By contrast, technical restrictions that allow other parties to
control the user have no legitimate social purpose. In existing
applications where the user is not afforded the same degree of real
power to modify the free software in his system that vendors or
distributors have retained, or have conveyed to third parties, the
software has been delivered in a fashion that violates the spirit of
the GPL, regardless of whether it complies with the letter of the
license. The freedoms the GPL grants have actually been withdrawn by
technical means. It may even be a crime for the user to modify that
free software to escape from those restrictions and regain control
over what is still, at least nominally, his own system.

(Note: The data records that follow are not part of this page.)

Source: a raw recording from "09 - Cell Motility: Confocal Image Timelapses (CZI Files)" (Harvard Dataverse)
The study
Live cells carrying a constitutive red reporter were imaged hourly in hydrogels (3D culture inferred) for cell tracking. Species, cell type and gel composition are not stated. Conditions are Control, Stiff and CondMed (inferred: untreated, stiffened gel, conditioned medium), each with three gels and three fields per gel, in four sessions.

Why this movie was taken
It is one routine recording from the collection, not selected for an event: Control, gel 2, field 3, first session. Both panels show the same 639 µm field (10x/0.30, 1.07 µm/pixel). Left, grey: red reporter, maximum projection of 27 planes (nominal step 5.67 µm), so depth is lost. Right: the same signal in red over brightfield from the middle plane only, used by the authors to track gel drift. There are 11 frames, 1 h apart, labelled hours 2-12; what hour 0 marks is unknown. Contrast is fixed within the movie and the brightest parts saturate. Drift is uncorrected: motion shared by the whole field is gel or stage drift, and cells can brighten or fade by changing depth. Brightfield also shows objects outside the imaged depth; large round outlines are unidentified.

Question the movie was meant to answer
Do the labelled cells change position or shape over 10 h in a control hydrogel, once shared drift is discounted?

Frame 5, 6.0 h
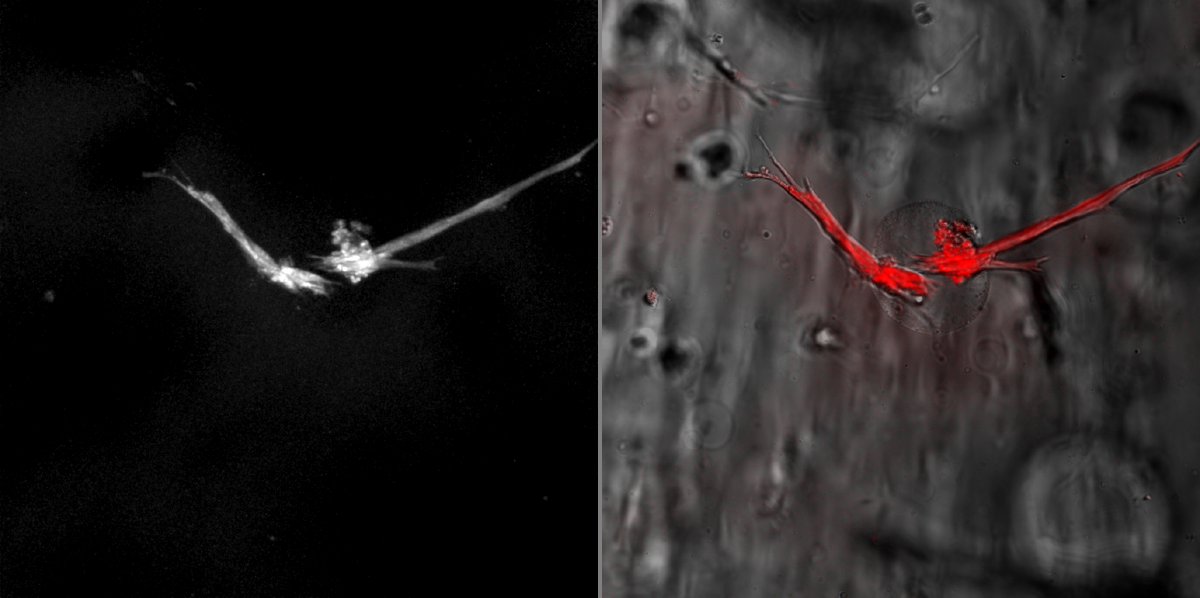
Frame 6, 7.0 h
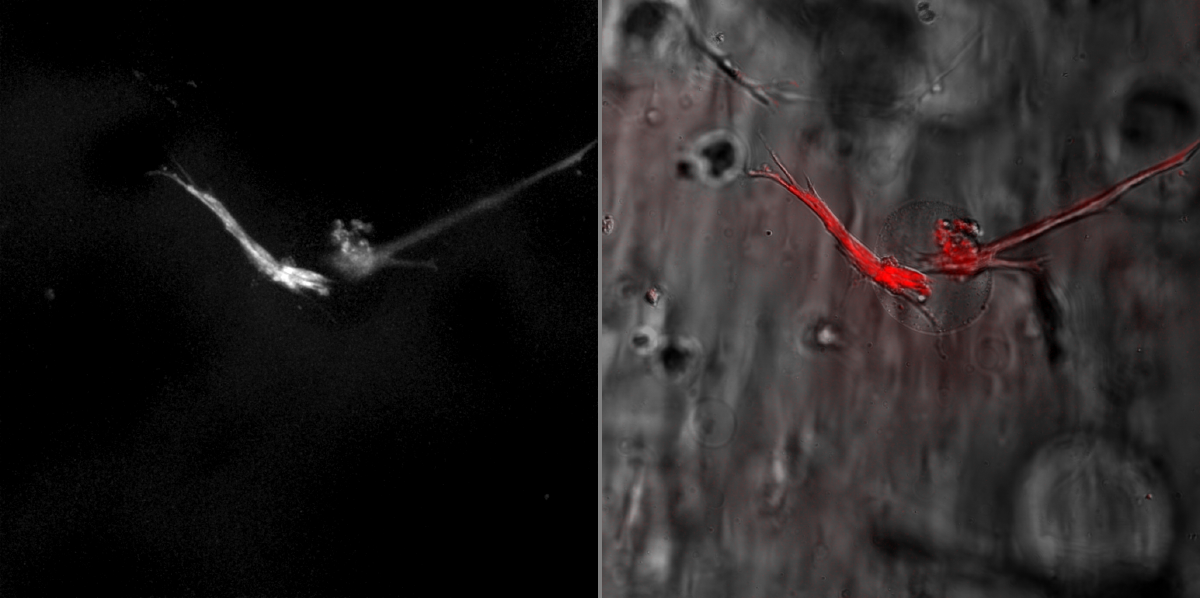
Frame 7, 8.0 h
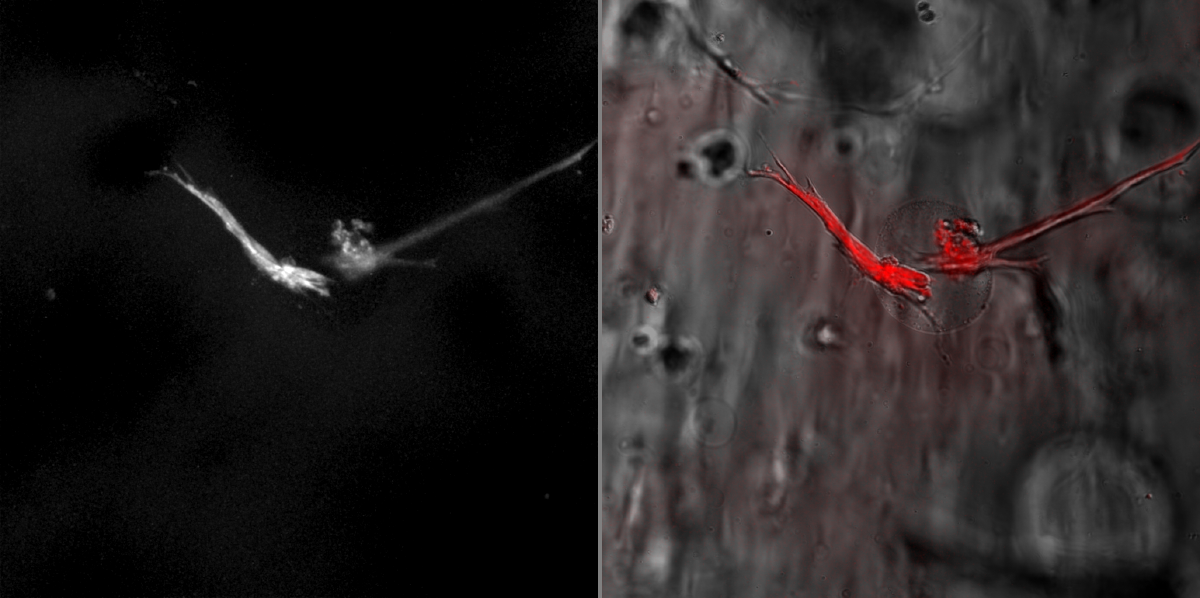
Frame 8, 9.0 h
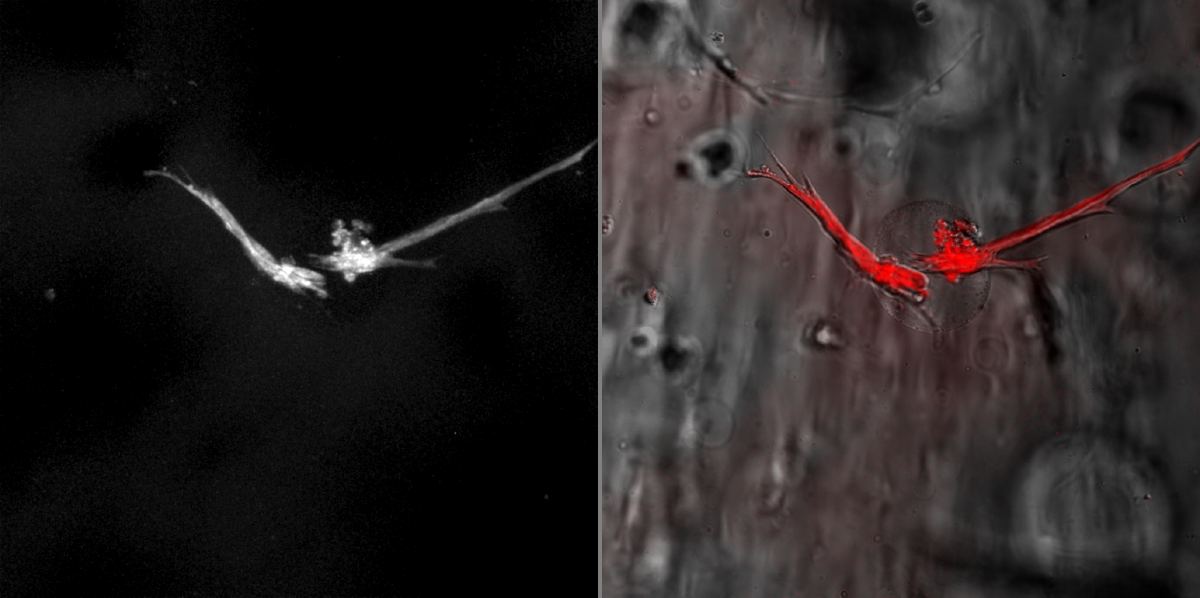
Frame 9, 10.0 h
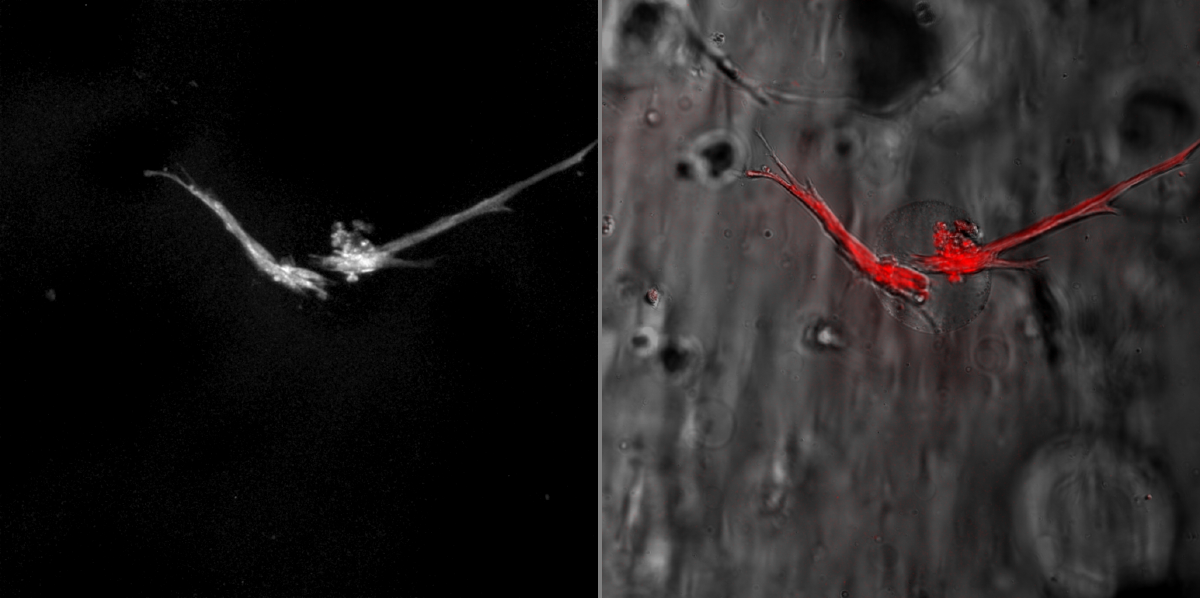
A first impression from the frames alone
Reversible, graded dimming of one cell that a simple focus shift does not easily explain. Seen: at 7-8 h the second body and near shaft turn dim and hazy, the far shaft is less affected, the adjacent clump keeps crisp beads and the first cell stays bright. By 9 h the reporter is back in much the same arrangement. Inference: recovery argues against lysis. A small focus shift also fits poorly, because the projection nominally spans about 150 µm and brightfield from its middle plane shows the cell fairly sharply, so the body should not easily leave the stack. Candidates are a transient obstacle or refracting object in the light path, missing or misplaced planes, an offset between the brightfield and fluorescence planes, or a reversible change in the cell. The sharp boundary between body and clump suggests they lie at different depths or are optically separate.

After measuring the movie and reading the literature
Cell probably dimmed because the focus shifted
One gel-embedded cell seemed to fade for two hours and recover, but the ordinary light image of the whole field changed focus in the same two frames, and one other field shows a similar linked jump, so the fading is most likely a depth or focus effect rather than something the cell did.

What cannot be settled comes first: the individual z planes and stage positions are not available, so the cause of the focus change, its size and any lost planes are untested. The movie is a maximum projection with one brightfield plane, and that reduction could by itself turn a depth offset into apparent fading.

Two elongated cells meet at a round body in a control gel. In 2 of 11 frames, at 7 and 8 h, one cell's body and near shaft fade; by 9 h it looks as before. With display gamma undone, the body falls to 0.34 and 0.41 of its usual signal and returns to 1.00, while the first cell stays at 0.99-1.11. The loss is strongest along the first 130 um of shaft and weakens outwards. Body, near shaft and mid shaft also blur, as light from outside the captured depth would; but the short branch, the far shaft and one shaft segment dim without measurable blur.

The first reader doubted a focus shift because brightfield looked fairly sharp and the stack is nominally ~150 um deep. On the first point, the whole field's brightfield did change: in 58 of 58 cell-free tiles, change into and out of the dim pair exceeds that tile's median, and in 44 of 58 the frames either side match each other better than they match their dim neighbours. A speck 200 um from the dim body sharpens in just those frames.

On the second point, Control gel 1 field 1 shows a step between frames 3 and 4 in which brightfield jumps, a bright body and a thin process appear, and another process turns hazy. This suggests that the projections cover less depth than stated. Across 50 transitions in five movies, 3 of 3 large red jumps fall on the three largest relative brightfield jumps (cyclic-shift p = 0.010). These are two independent episodes in two movies, with thresholds chosen afterwards. Two other brightfield jumps, in a stiff gel, had no red change; the overall correlation is weak (rho 0.27, p 0.06); and in absolute terms this movie's jumps are no larger than routine change in Control gel 1.

I infer that the second cell is tilted in depth, with its body near the edge of the captured range. Another field of the same gel shows no jump at 7-8 h, so the shift appears local to this field. Lost planes remain possible and would also be an acquisition fault; a change in the cell is unlikely (0.03) but not excluded.

The record warns of focus drift and variable depth without mentioning this event; no source paper was found. Focal drift is well known (PMC5943362). Nothing biological is left as new, only a caution to check brightfield focus before reading red changes in these movies as biology.

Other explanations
(a) Lost or mis-indexed planes without real axial motion: about 0.10. Fits selective loss, and a mis-indexed middle plane could also change brightfield; not separable without the planes. (b) Refracting or absorbing object in the light path: about 0.02. None is seen over the cell in brightfield at f6-7, and the brightfield change spans the field; an object outside the frame or far out of focus is not excluded. (c) Reversible loss of reporter in the cell, coinciding by chance with the focus change: about 0.03. Dimming without blur in branch and far shaft is compatible; blur of body and shaft and the whole-field change argue against. (d) The cell moving in depth and back on its own: about 0.03. Compatible with dim plus blur, but does not explain the cell-free brightfield change. (e) Session-wide laser or detector drop: under 0.01. First cell is unchanged, and Control_Gel2_Image1, Control_Gel3_Image3 show no red drop at f6-7. Haze is not uniform evidence: at f6 it dips slightly in Control_Gel1_Image1 (5.1 to 4.5) and Stiff_Gel3_Image2 (2.9 to 2.7), then rises in both.

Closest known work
Nearest opened: PMC5943362 (passages), neural-network focus control in yeast time-lapse; states that thermal drift, uneven surfaces and cell motion in 3D mean no single focal plane serves a whole experiment, and corrects 40 um of focal drift. Same: focal drift in long time-lapse. Differs: yeast in a microfluidic device; does not describe one cell fading from a projection in the passages read. PMC11355451 (opened, passages): offsets from moving the stage between samples; vertical drift was prevented by refocusing. Same: multi-position imaging. Differs: corrects lateral drift. PMC11456528 (search abstract only, not opened): confocal signal loss with depth, static. PMC9980292 (opened with word search, no matches): lung fibroblasts in a 3D hydrogel; not shown to be the source. Left as new: no biology, only a dataset-specific caution.

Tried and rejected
First script failed on an import; rerun as a check. Normalising to the first cell did not remove the dimming (body 0.31, 0.37), so shared dimming is rejected. High-frequency/mean as a sharpness index was uninformative (noise and clump beads dominate). Blur fit on the lower body gave poor fits and no extra blur (r 0.72, 0.80; sigma 1.0, 0.5): it goes against the blur reading but fits badly. Brightfield clump sharpness falls only slightly (0.37 to 0.35). CondMed_Gel1_Image2 was left out of the transition test. Not possible here: depth profiles, stage z, exposure, focus step in micrometres, a comparison of every field imaged at 7-8 h.

To highlight the essential issue of preserving Freedom 1 as a real,
practical freedom, we have rewritten the relevant sections of the
license. In section 1, we have tried to limit as precisely as
possible the situation in which an encryption or signing key is part
of the Corresponding Source Code of a GPL'd work. Where someone is
provided a GPL'd work, he must receive the whole of the power to use
and modify the work that was available to preceding licensors whose
permissions he automatically receives. If a key would be necessary to
install a fully functional version of the GPL'd work from source code,
the user who receives the binary must receive the key along with the
source. The requirement of full functionality, which we have
illustrated with examples, is no more optional than it would be if
GPL'd software were redistributed with an additional license
condition, rather than a technical limitation, on the uses to which
modified versions could be put.[*]
In section 3, which has been retitled as well as redrafted, we have
specifically stated the rule, previously implicit, that modes of
distribution that establish limitations on use or modification that
are inconsistent with the terms of the license are not permitted by
the license. In addition, we have added disclaimers, based on advice
of counsel from nations that have enacted para-copyright provisions
akin to the Digital Millennium Copyright Act in the US or pursuant to
the European Union Copyright Directive. We believe these disclaimers
by each licensor of any intention to use GPL'd software to stringently
control access to other copyrighted works should practically prevent
any private or public parties from invoking DMCA-like laws against
users who escape technical restriction measures implemented by GPL'd
software.
We believe that these provisions, taken together, are a minimalist
set of terms sufficient to protect the free software community against
the threat of invasive para-copyright.
[*] There is a clear distinction
between this situation and the situation of authenticated modules or
plug-ins distributed as part of a multi-component software system, so that
instances of the software can verify for the user the integrity of the
collection. So long as the decision about whether to run a modified version
is the user's decision, not controlled by a preceding licensor or a third
party, the vendor's authentication key would also not qualify as part of
the Corresponding Source under the language we have adopted for Draft 2.